▸ Problem to solve: The answer should consist of each line below that contains the word "social".

Records from a collection
*** Begin section ***

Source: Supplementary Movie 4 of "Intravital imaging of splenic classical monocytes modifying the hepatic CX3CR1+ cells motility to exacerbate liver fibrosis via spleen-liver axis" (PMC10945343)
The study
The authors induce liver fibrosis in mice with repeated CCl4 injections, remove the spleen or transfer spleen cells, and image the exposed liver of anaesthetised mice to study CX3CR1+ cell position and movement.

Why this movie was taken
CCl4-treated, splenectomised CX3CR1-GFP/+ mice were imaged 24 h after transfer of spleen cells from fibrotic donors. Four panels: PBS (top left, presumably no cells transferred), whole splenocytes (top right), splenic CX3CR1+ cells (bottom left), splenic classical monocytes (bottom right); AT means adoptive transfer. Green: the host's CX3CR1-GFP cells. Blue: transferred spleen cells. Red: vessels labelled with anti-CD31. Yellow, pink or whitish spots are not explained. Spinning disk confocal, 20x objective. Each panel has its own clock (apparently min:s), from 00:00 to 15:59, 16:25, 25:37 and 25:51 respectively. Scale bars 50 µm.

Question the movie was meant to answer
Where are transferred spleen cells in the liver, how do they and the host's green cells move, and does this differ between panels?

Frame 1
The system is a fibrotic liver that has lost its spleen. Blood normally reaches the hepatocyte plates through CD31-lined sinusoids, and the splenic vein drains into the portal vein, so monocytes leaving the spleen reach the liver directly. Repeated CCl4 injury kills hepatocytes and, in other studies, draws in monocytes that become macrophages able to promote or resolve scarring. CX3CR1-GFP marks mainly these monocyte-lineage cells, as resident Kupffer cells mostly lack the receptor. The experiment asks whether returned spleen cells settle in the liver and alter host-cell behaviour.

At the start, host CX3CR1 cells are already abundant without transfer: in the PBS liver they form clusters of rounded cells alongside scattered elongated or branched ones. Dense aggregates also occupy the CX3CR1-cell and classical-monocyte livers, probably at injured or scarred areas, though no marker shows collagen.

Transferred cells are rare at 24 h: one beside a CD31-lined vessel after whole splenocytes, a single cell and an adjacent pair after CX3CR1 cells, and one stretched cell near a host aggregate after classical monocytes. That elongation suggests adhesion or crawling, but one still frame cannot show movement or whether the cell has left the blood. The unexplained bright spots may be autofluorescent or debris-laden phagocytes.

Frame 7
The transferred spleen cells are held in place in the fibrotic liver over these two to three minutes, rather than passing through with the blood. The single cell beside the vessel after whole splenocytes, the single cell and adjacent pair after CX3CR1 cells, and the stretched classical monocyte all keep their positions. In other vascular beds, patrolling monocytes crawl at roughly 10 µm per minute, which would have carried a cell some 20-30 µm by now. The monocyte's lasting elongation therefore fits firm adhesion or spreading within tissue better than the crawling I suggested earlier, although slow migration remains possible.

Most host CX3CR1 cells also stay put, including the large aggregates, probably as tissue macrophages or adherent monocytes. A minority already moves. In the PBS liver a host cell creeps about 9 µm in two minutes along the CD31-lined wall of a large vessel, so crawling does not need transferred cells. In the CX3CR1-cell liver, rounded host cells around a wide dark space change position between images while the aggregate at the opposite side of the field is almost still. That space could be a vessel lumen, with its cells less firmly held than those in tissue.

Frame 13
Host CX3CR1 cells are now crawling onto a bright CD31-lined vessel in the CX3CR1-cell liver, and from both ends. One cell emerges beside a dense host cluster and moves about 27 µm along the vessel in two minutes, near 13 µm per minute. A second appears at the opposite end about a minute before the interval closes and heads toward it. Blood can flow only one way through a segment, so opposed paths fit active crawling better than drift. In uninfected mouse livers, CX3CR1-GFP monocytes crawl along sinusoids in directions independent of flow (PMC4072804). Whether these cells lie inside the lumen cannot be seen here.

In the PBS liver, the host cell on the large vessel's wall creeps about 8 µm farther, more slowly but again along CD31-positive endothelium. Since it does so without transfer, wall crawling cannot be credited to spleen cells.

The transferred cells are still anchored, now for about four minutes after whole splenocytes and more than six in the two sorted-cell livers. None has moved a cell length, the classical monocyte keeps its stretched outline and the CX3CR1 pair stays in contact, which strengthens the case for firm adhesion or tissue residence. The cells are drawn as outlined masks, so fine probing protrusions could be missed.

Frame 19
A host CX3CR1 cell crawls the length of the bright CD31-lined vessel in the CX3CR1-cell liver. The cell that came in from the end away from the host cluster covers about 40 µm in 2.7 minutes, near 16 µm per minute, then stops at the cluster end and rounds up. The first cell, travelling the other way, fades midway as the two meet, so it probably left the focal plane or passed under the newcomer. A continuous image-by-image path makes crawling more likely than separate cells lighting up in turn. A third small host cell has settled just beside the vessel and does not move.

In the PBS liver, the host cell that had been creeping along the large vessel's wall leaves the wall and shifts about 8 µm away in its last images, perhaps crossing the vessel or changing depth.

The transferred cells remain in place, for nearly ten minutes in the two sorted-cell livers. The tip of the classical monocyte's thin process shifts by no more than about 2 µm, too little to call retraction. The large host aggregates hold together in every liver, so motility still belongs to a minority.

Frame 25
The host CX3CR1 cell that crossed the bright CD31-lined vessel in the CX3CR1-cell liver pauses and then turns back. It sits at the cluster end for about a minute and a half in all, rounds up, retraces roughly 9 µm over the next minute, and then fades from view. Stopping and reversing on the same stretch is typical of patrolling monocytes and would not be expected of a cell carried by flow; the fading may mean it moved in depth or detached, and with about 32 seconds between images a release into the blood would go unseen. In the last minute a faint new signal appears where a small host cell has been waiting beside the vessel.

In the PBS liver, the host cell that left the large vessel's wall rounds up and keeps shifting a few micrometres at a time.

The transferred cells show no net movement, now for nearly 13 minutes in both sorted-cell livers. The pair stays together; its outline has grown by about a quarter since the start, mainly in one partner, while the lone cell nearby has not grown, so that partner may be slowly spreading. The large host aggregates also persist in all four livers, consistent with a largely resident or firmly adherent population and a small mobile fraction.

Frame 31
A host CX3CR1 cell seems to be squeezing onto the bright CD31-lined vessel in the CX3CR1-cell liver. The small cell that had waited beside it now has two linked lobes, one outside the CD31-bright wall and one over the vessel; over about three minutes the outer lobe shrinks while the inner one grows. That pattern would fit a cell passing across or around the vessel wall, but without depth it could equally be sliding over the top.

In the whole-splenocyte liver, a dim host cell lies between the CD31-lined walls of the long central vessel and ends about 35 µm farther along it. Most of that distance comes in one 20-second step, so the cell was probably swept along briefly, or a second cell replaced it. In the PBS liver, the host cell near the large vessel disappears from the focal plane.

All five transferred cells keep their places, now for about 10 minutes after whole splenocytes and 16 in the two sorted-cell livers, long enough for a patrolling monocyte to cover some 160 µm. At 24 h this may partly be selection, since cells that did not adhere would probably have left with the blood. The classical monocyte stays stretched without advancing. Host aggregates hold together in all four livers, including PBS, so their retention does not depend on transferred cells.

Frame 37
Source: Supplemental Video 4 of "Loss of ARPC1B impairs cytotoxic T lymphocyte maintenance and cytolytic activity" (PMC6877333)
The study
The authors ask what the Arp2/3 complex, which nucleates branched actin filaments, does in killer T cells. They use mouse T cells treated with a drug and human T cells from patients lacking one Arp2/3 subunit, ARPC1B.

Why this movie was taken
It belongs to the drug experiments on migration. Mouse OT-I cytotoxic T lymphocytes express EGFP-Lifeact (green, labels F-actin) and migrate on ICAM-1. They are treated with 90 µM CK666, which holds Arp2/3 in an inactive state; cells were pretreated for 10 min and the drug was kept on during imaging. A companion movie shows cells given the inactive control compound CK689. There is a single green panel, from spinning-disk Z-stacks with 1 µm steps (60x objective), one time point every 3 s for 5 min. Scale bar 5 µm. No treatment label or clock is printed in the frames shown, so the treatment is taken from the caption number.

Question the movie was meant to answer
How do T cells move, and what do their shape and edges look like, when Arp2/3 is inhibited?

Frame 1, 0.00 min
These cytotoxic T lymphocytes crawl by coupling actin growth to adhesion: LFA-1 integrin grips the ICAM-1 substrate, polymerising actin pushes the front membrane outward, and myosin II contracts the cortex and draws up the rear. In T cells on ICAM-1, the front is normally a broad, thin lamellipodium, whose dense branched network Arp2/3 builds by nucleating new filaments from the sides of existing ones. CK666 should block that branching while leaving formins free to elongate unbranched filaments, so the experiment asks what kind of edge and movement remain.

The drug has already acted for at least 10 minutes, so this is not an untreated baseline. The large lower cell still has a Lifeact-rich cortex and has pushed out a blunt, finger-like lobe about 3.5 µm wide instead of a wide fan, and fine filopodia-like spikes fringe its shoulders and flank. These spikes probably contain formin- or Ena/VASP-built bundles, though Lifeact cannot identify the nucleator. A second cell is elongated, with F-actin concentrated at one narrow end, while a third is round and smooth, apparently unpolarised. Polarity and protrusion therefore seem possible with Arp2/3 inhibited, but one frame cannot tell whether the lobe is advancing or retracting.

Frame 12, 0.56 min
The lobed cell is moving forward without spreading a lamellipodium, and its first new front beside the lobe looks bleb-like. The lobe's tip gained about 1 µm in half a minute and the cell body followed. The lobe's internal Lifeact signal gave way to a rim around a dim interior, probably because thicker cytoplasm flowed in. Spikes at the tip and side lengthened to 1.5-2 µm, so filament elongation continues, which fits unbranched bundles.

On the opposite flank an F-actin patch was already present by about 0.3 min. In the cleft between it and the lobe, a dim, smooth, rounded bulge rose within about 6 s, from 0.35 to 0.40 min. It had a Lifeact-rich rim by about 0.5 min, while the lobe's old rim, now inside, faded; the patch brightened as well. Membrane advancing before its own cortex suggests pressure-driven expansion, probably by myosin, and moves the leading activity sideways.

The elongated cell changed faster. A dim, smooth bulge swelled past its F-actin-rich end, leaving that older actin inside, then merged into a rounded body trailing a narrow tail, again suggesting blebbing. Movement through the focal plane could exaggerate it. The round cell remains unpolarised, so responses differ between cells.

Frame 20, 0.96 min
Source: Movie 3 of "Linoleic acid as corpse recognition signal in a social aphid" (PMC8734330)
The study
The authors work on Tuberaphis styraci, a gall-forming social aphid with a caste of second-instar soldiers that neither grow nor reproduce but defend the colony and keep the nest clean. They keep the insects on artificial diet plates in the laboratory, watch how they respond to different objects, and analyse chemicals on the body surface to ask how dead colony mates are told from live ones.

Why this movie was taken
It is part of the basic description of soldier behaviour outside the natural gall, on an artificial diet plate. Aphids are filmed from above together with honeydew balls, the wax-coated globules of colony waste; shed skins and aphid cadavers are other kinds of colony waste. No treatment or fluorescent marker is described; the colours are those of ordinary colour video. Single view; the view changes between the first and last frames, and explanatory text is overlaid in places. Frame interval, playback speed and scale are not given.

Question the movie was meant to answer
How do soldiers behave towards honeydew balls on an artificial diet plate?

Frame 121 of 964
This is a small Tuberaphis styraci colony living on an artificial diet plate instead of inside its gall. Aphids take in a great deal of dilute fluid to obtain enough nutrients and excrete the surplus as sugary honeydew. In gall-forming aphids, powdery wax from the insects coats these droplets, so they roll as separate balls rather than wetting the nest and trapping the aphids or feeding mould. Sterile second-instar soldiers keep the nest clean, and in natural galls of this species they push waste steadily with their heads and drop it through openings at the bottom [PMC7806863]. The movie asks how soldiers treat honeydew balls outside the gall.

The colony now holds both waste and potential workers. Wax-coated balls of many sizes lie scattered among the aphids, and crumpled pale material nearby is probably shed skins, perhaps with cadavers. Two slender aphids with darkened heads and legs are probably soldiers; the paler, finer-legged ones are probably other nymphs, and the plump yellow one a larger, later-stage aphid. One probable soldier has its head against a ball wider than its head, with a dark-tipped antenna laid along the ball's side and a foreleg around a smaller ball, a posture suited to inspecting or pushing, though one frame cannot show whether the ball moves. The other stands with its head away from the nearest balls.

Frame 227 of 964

*** End section ***

▸ Completed exercise:
Source: Movie 3 of "Linoleic acid as corpse recognition signal in a social aphid" (PMC8734330)
The authors work on Tuberaphis styraci, a gall-forming social aphid with a caste of second-instar soldiers that neither grow nor reproduce but defend the colony and keep the nest clean. They keep the insects on artificial diet plates in the laboratory, watch how they respond to different objects, and analyse chemicals on the body surface to ask how dead colony mates are told from live ones.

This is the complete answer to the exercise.